– Тут, где мы сейчас находимся.
– Я не знаю отнюдь, где мы находимся.
– Ильязд, – закричал Триодин в бешенстве, – довольно валять дурака, понимаете, довольно! В течение года вы могли баловаться, но теперь довольно. Не доводите меня, худо будет!
– Я валяю дурака? Я прикидываюсь дурачком? Я разыгрываю белогвардейца? Я пою в церкви? Это я, быть может?
– Да вы, вы валяете дурака. Если я прикидываюсь, вы сами знаете почему, ради той знаменитой ночи. Но довольно. Вы не знаете, где вы находитесь?
– Не знаю.
– Странно для такого старого стамбулжанина. Но ничего. Вы не видели турецких отрядов?
– Нет.
– Вы здесь давно?
– С вечера.
– Отлично. Если появится Синейшина, не думайте его задерживать. Он непременно пройдет тут. Мы ему готовим мешок. Прощайте. До встречи в Софии.
– Триодин, оставьте кого-нибудь на моем месте, я бегу с вами.
– Нет, оставайтесь, слышите. Вы же видите, что никого со мной нет, да и разве кто-нибудь может додуматься до такого купального великолепия в подобную промозглую ночь. Прощайте.

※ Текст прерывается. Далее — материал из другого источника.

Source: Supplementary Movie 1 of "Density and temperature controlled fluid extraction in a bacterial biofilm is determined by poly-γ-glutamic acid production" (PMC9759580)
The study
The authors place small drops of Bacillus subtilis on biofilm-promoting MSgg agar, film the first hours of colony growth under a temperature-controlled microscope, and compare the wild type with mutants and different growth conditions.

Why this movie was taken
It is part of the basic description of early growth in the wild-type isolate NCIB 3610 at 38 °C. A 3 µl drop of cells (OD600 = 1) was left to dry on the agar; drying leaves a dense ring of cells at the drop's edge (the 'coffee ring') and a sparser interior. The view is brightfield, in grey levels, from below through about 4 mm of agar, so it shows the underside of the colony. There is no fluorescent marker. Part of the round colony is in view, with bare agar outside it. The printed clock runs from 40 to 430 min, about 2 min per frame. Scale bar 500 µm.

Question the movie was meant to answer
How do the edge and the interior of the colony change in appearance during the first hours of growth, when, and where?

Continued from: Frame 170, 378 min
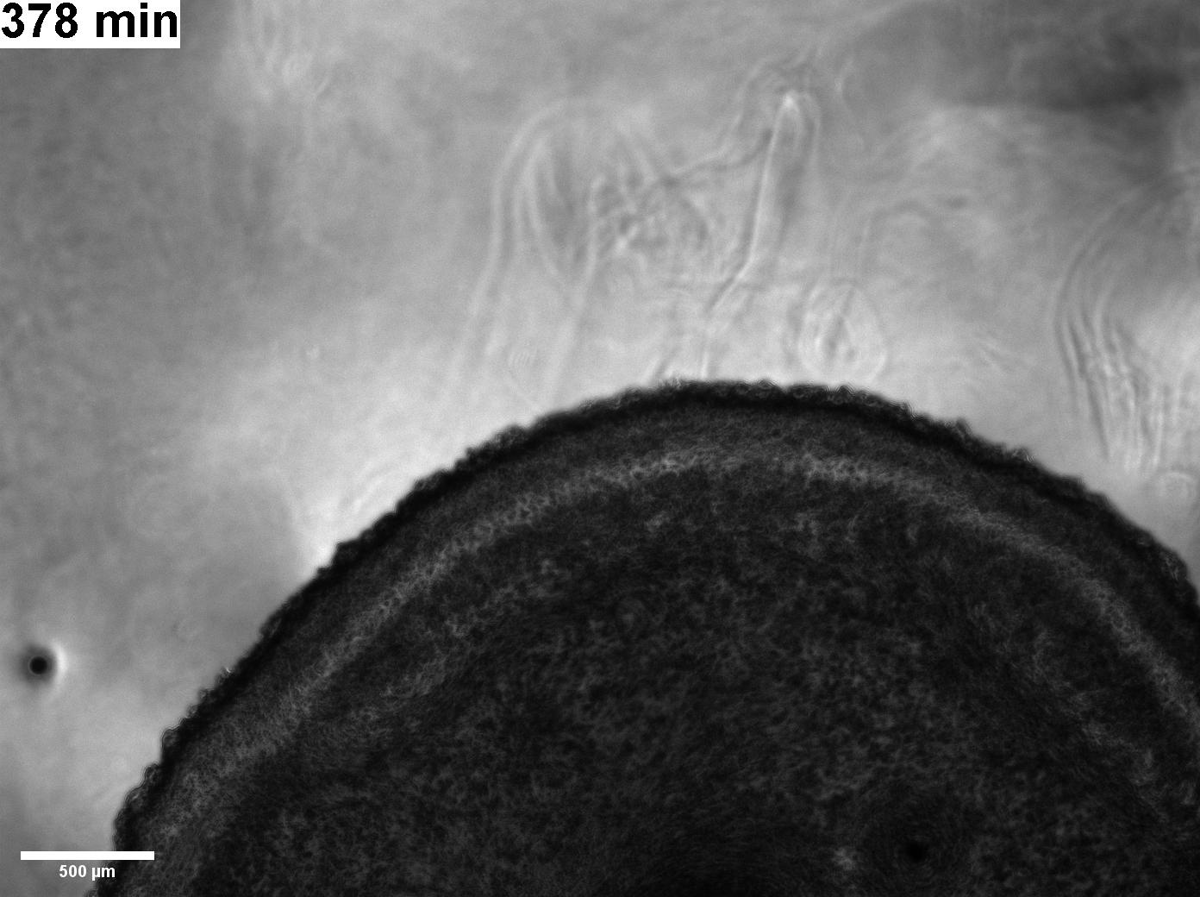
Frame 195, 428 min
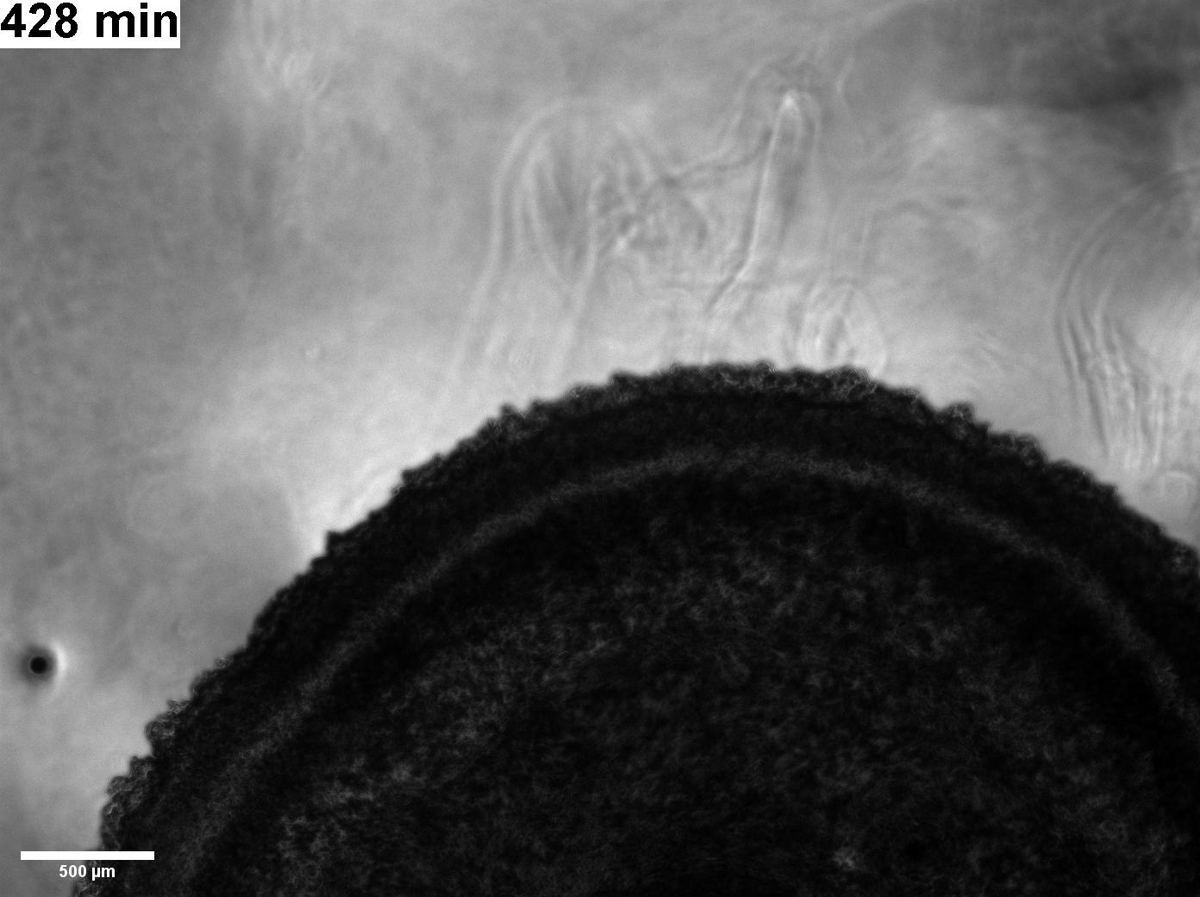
The colony is now expanding outward by growth at its edge while a zone of arrest sweeps inward behind it. The front advances about 65 µm at the crest, a steady creep of roughly 1–1.3 µm/min, and its tufts enlarge into a continuous fringe of curled lobes about 100 µm deep. The slow, all-round pace favours growth-driven buckling of probable chain bundles over free swarming, although surfactin-aided wetting could contribute; chains of the same strain later advance at about 4 µm/min (PMC9486643). Unlike the first tufts, this fringe has not been engulfed.

The pale band narrows and dims but holds its position, so the edge zone widens by adding new territory outside it rather than by overrunning the interior as before.

Inside the band, a speckled belt broadens inward. Its outer side retreats roughly 100–150 µm, mostly before 412 min, leaving a widening dark zone, while its inner limit travels some 200–300 µm, at about 5 µm/min. Texture changes most along that moving limit and steadies behind it, and a pale central spot stays put, so this is a change of state passing through the film rather than cells flowing inward. The study's own labelled version reads it as the motility arrest front; cells stopping and clumping would leave coarse, stationary speckle, though thickness changes could contribute. The whole interior keeps darkening, so it is still gaining cells or matrix.

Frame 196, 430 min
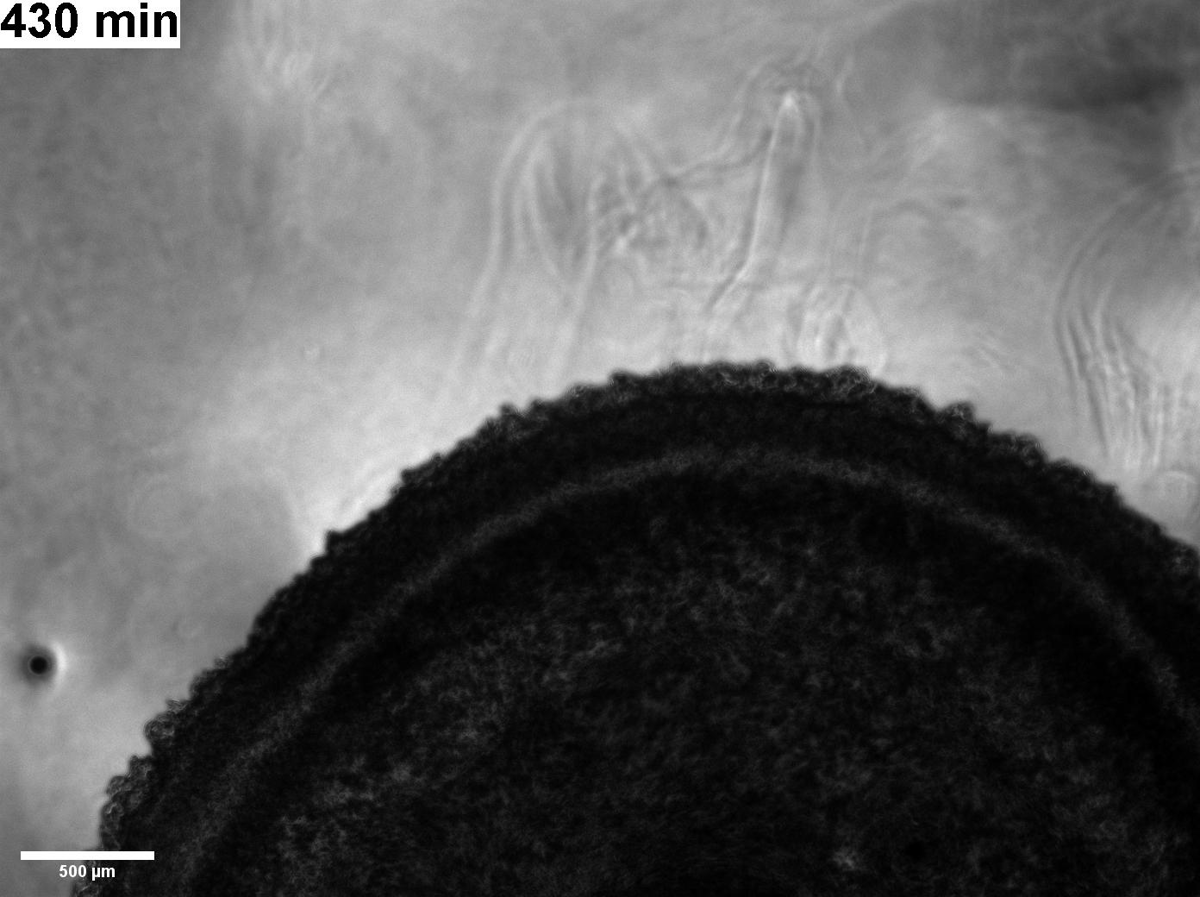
The colony does not visibly change in these last two minutes, as expected for slow growth: at the earlier 1–1.3 µm/min the front would gain only 2–3 µm, too little to see here. The curled lobes, the pale band and the interior mottles all keep their shapes and places. The film nowhere shows the rapid replacement of grain that marked the rim at about 260–340 min, which fits a colony that has largely come to rest at this scale, although single motile cells would go unseen.

The movie therefore ends with a colony still divided into an edge and an interior, but not along its original boundary. The patchy interior closed first; the rim then became a wet, probably motile band that overran inner film until the thickening interior met it; stillness then spread inward from the edge while a second burst of edge growth built the present fringe on fresh agar. Growth and buckling of chained cells remain the likeliest drivers at the front. Matrix and surfactin probably contribute, but brightfield cannot show either, and the film is now so dark that further thickening would be hard to detect.

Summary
In a *B. subtilis* biofilm, dividing rods stay joined in chains, swim or secrete matrix, and spread as growth pressure, fluid and surfactin allow (known from other work). This drop began as a narrow packed rim around a patchy interior (40 min). The interior closed into a nearly continuous fine layer by about 140–164 min. The rim darkened and its front turned bumpy from about 124–132 min, then grew curled tufts and a glossy, lens-like crest by 190 min. The rim next spread inward over the interior film at about 2.5–3 µm/min, widening from about 170 to 450 µm between 190 and 290 min, while the tufts were engulfed and the front slowed to about 0.3 µm/min. From about 260 to 340 min its fine grain changed between frames far faster than the interior's, as expected of moving cells. Its inner margin disappeared by about 322 min as the interior darkened. By about 370 min the rim was still, and a change of texture swept inward at about 5 µm/min. From about 352 min the front roughened again and built a lobed fringe, advancing about 1–1.3 µm/min. Overall the crest moved out about 250 µm. The study's own labelled version of this recording reads these stages as fluid entry, a motile region and a motility arrest front. Growth and buckling of chain bundles are probable drivers at the front; single cells, matrix and surfactin were not visible.

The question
The edge and interior change at different times and in different ways. The interior evens out first (40 to 140 min), coarsens into patches bordered by pale ridges (290 min), then turns uniformly dark and grainy (378 min). The edge goes from a smooth ring (40 min) to a dark, bumpy ridge (140 min), a broad, smooth, probably fluid and motile band with a nearly stalled front (290 min), and finally a still zone with an advancing curled fringe (378 and 430 min). The movie answers clearly for appearance, timing and place in this one colony and sector. It answers only partly for mechanism, because darkness does not measure cell number, fluid or matrix, and frames 2 min apart show only that rim texture is replaced, not how cells move.

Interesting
1. The front advances in two bursts (about 0.8 µm/min at 140–190 min and 1–1.3 µm/min after 350 min), and the slow phase between them coincides with the wet, probably motile rim. Chain-driven spreading and motility may alternate. The sequence is clear here; its cause is a guess. Test: film replicate colonies with motility and matrix reporters, and compare chaining and *hag* mutants.

2. The rim spreads inward with a smooth, lobed margin and a crest that stays mid-band, then stops as the interior darkens. This fits water drawn osmotically into the dense ring, flooding thinner film until the interior thickens to meet it. I am fairly confident of the fluid, less of its source. Test: measure height profiles over time in wild type, *srfAA* and *eps tasA* mutants, and on agar of different dryness.

3. Stillness starts at the edge and moves inward from about 350–370 min, leaving coarse, stationary speckle. A travelling signal, such as nutrient or oxygen depletion, or matrix production that disables flagella through EpsE (PMC3000366), could set it; the cause is a guess. The late pale band, about 120–130 µm inside the original edge, lies inward of the original ring, so it is probably not a direct imprint of the coffee ring. Test: map cell speed in real time along a radius, in wild type and an *epsE* clutch mutant.

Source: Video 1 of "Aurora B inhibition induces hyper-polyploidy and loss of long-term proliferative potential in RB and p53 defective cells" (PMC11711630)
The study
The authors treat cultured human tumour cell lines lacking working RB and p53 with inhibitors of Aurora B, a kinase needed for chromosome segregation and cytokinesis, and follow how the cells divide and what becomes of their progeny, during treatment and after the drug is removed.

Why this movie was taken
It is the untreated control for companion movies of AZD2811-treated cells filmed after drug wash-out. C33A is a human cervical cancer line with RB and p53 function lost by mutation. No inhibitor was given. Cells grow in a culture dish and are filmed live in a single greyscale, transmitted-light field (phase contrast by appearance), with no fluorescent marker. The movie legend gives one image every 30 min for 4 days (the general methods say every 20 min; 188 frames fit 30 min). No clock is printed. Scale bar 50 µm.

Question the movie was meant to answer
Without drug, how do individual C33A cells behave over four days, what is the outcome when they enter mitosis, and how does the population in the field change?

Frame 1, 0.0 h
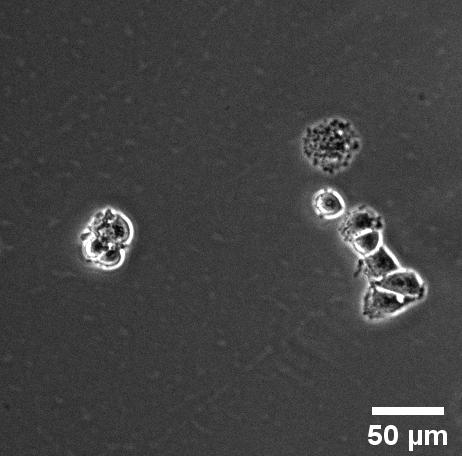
These are C33A cervical carcinoma cells, epithelial-type cells that grow attached to the dish and to one another. Without functional RB, E2F-driven entry into S phase is poorly restrained; without p53, the usual p21-dependent arrest after a faulty mitosis is missing. Their progeny therefore depend heavily on mitosis itself working. Aurora B, within the chromosomal passenger complex, destabilises wrong kinetochore–microtubule attachments, supports the spindle checkpoint and helps control cytokinesis and abscission. Here it is uninhibited, so the movie tests how often an entering cell rounds up, splits in two and yields daughters that survive and divide again.

The population starts sparse, with ample room to grow. On one side, about five cells adhere in a chain, most of them flattened and angular with dark interiors, as expected of interphase; bright seams mark their contacts. A separate compact cluster holds perhaps three or four thicker, partly rounded cells, possibly a small clone or cells still spreading. Near the chain's end, a rounded cell under 20 µm across could be mitotic, newly divided or weakly attached; no chromosome plate is clear. The coarsely granular, halo-poor disc beyond it, nearly 40 µm across, is flattened onto the dish: it could be a spread, vesicle-rich cell or a dying one. One frame cannot settle either fate.

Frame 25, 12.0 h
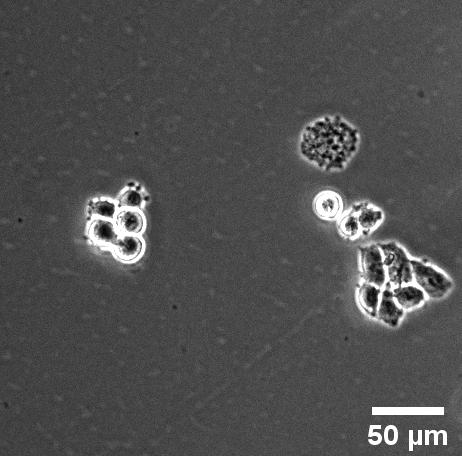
With Aurora B uninhibited, C33A cells complete bipolar divisions: three of the five chain cells each yield two daughters. The first is a sphere by 2 h, its dark centre probably condensed chromosomes, and is two cells by 3 h. Its daughters re-spread unevenly, one flattening at once while its sister stays round until about 7 h. The granular cell at the chain's end, which had gradually rounded, is a sphere at 8.5 h and a pair by 9 h; a neighbour, fully round from 8.5 h, is two cells by 10 h. Each mitosis thus takes about 0.5–1.5 h. Mitotic rounding reflects loosened adhesions and cortical tension; re-spreading marks the return to interphase. The main patch now holds six joined cells, with the third pair just outside.

The other cluster loosens abruptly between 11 and 11.5 h. One of its four visible cells gives way to two small round bodies, probably daughters, making five.

The isolated round cell never divides or spreads in 12 h, so ordinary mitosis is unlikely; it is probably poorly attached, arrested or dying. The granular disc persists without breaking up, so its viability remains unclear.

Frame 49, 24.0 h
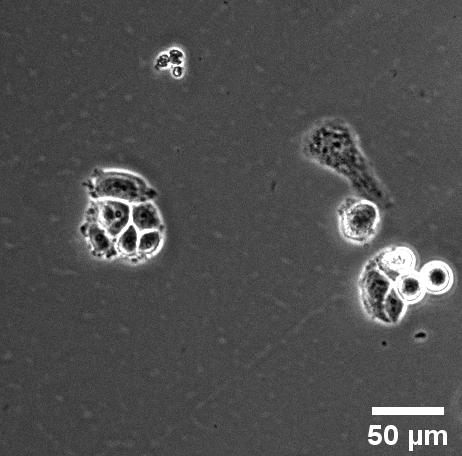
The C33A progeny divide again early in the interval, and one mitosis is clearly slow. In the separate cluster, a cell rounds fully at 13 h, is dumbbell-shaped in cytokinesis at 13.5 h and is two cells by 14 h. One daughter re-spreads at once; the other stays round until 16.5 h and flattens at 17 h. The cluster then spreads into an epithelial island of six or seven cells joined along bright seams. By 18 h no seam separates the late daughter from the cell beside it, so overlap, or fusion after incomplete cytokinesis, is possible.

In the main patch, a cell is a sphere with a dark centre from 13 to 17.5 h, far longer than the 1 h or so seen earlier. It then gives way to two or three bright bodies by 18.5–19 h, one of which stays refractile while flat cytoplasm spreads beside it. This suggests a checkpoint-prolonged mitosis, even without drug, with at least one poorly recovering daughter. By 24 h two patch cells are round with dark centres; the outer one, still angular at 22.5 h, has rounded quickly, as expected for mitotic entry.

The granular disc is alive: from 21 h it sends a long process toward its neighbours and polarises, which needs working actin and adhesion. The isolated round cell is gone by 16 h, probably detached. The nearby sister pair compacts within one rounded outline; stacking, engulfment and fusion all remain possible.

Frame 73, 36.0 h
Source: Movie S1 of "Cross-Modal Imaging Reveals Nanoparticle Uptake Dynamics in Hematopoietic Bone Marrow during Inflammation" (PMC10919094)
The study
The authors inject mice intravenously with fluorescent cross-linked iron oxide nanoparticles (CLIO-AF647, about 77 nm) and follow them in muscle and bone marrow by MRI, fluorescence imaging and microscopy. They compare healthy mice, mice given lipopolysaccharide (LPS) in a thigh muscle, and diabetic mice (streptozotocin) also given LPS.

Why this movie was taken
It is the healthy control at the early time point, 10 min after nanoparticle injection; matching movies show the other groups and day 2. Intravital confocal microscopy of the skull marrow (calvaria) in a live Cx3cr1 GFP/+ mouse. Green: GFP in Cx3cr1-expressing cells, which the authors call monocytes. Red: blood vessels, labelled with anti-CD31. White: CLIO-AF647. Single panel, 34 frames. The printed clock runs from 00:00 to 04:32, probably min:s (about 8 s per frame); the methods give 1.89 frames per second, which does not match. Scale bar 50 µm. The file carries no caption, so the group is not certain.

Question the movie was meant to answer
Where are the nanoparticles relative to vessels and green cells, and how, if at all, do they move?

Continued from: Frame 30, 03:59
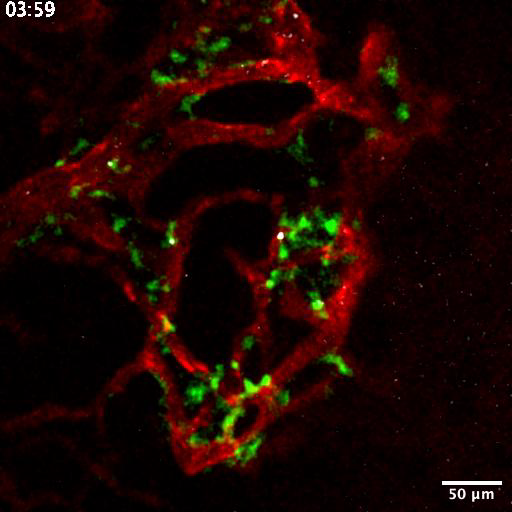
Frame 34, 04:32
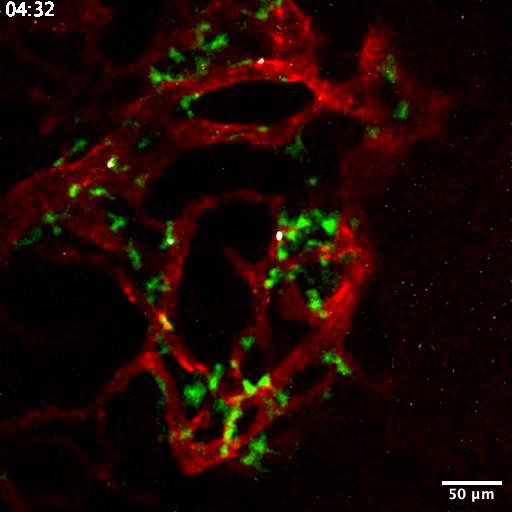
The marrow ends the movie with CLIO still held at its few long-lived sites, while a new GFP cell comes into the left vessel. A small GFP-positive cell, absent at 04:07, appears there at 04:15 about 30 µm from the CLIO-bearing cell and shifts about 9 µm by 04:32 while its neighbours move no more than about 2 µm. It shows no CLIO. A monocyte moving along the vessel would fit, though three frames and one plane cannot show whether it rolls, crawls or passes through focus.

The large deposit stays at the vessel edge. The left-vessel GFP cell's spot weakens at 04:07, then is bright by 04:24, and the central-loop cell's fades and returns. The right-arm GFP cell carries one of its brightest spots at 04:24 but little at 04:32; so many returns to one cell favour binding or uptake. The upper trunk clears, and the bright spot left in the upper branch is at its recurring point.

GFP cells outside the lowest tip become ragged while the vessel holds, as at 01:39, so motion during the GFP scan is likelier than crawling.

Overall, circulating and cell- or wall-associated CLIO probably coexist. No CLIO spread into the unlabelled spaces is evident, but dilute signal could be missed, and one plane cannot separate surface binding from internalisation.

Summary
Marrow sinusoids carry blood past endothelium and phagocytes, both known to clear particles. Here CLIO appears in two states. A few sites hold it: a large deposit stays at a vessel edge beside a dense Cx3cr1-GFP cluster in every frame. A left-vessel GFP cell meets a CLIO spot about 14 µm from its centre at 00:08; the spot draws in to about 7.5 µm by 00:49 and stays there, as capture would produce. A central-loop GFP cell and, less constantly, one inside the right arm also carry CLIO, and one point on the upper branch without GFP does so from 01:22 in most frames. Other CLIO changes position between frames, with rows or streaks along the left vessel at 01:22, 01:47 and 03:51, as expected for blood-borne material.

Most GFP cells keep their places. Sudden 5–15 µm jumps affect GFP cells (00:41, 00:57, 01:39, 02:03, 02:12, 03:09, 03:34) or CD31 vessels (02:28, 02:53, 03:18, 03:51), one without the other, and reverse in the next frame. Body motion during separate scans explains them better than crawling or remodelling. A CLIO-loaded cell on the right at 02:03, 03:09 and 03:34 probably moved into focus rather than suddenly taking up particles. No held site shows convincing growth.

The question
Partly answered. Detected CLIO lies mainly within or along CD31-labelled vessels and on about four GFP cells; most GFP cells show none. Held CLIO is clear at 00:00, 01:22, 02:28 and 04:32, where the large deposit keeps its place relative to neighbouring cells. Its displacement of about 4 µm by the end is shared by nearby GFP cells, so it reflects tissue drift. Movement onto a cell is best seen from 00:08 to 00:49 at the left-vessel cell. Changing CLIO is best seen at 01:22–01:30, when a spot in the lowest vessel disappears, and at 01:47 and 03:51. Flow direction, speed and entry into tissue cannot be read, because 8 s steps prevent tracking. One plane cannot separate surface binding from internalisation, and the movie alone says nothing about inflammation.

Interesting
1. Few GFP cells carry CLIO, even within the dense cluster, yet one appears to draw a spot in by 6–7 µm in 40 s. Uptake may depend on subtype or access to blood. The approach and the contrast are clear, their cause uncertain; weak signal could be missed. Faster imaging of such contacts, z-stacks, and flow cytometry with monocyte and macrophage markers would test it.

2. The largest deposit overlaps little GFP, and neither does the recurring point on the upper branch. They may belong to endothelium or GFP-negative macrophages, or be lodged aggregates; the upper-branch point could also be where passing material enters the plane. Persistence of the deposit is certain, its host unknown. Stabilin-2 or F4/80 staining with electron microscopy could identify it; clodronate depletion would test the need for phagocytes.

3. GFP cells show almost no net crawling: after drift is removed, most end within about 1 µm of where they began and none of those followed moves more than 2.5 µm. Patrolling monocytes in other small vessels cover about 9–17 µm per minute (PMC5742122). Many may be resident macrophages or adherent monocytes. The exception, a GFP cell that appears in the left vessel at 04:15 and shifts about 9 µm by 04:32, may be a travelling monocyte. I am confident about the stillness, less so about identity. Longer motion-corrected 3D imaging with Ly6C and macrophage markers, and a dye filling the vessel lumen, would test this.

И он бросился бежать, прижав локти к бокам и увлекая за собой воздушную свиту.
Бедный Ильязд. Ему так хотелось быть поближе к делу, кричать, передавать приказания, суетиться, а приходилось сидеть у моря и ждать погоды. И опять события будут переливаться вдали от него.
Ночь продолжала распускаться. Теперь ее превращения уже не были безгласными и бесцветными, но шорох, говор, топот и крики, и отсветы и блеск, и перемена цветов сделались внятными и продолжали делаться внятными все более и более, и внимание Ильязда и его несчастные мысли – все было отвлечено от Триодина и событий предполагаемых и направлено в сторону ночи. “Несчастный, несчастный, трижды и сколько еще раз несчастный, беги, действуй, ломис”, – вдруг вырвалось у Ильязда, но его вопли растворились и потонули, смятенные неумолимо наступавшей на него ночью. Как ни решай, а только тебе и остается, что шорох и всплеск, и отсвет, полумрак и полусвет, упадочная игра. Жизнь, катись с грохотом, в себе унося счастливых. У несчастного подошвы из войлока и обут он смертью. Он прислушивается не к выстрелам, не к воплям, не к треску пожара, он так же глух к громкому, как слеп к ослепительному. Он умеет улавливать только всплеск затихшего моря, которое еле-еле взбирается на песок. Он слышит лодку, которая плывет в воздухе и которой нет. Он видит прозрачную тень, в которой нет ничего, кроме воображения, и которая не то скользит, не то стоит и формы которой непостижимы. Но Ильязд увлечен тенью, и он шепчет, боясь услышать себя самого: “Синейшина”.
Синейшина приближался к Ильязду, выдвинувшись из ночи, словно он чуял того присутствие и знал достоверно, где тот находится. Казалось, что он бежал, но, приближаясь к Ильязду, замедлил шаги. “Вы узнаете меня?” – спросил он, подойдя вплотную.
Сегодня он был одет не турецким офицером и не русским, а военнопленным, как тогда на палубе, по-видимому, в тот же армяк и с той же заячьей шапкой. “Ну что, кто из нас выиграл? – снова спросил тот. – Вы давали на отсеченье руку. Принадлежит она мне теперь или нет?”
– Отсекайте ее, я сделал все, чтобы спасти ее, – пробормотал Ильязд и спохватился. – Но не можете ли сегодня вы меня угостить папиросой? Мне холодно и я устал.
Синейшина молча достал портсигар и протянул. Потом щелкнул зажигалкой. Пламя осветило его лицо, равнодушное, грустное, непостижимое. “Почему вы разделись?” – спросил он еще. Ильязд: “Я уже больше не помню”.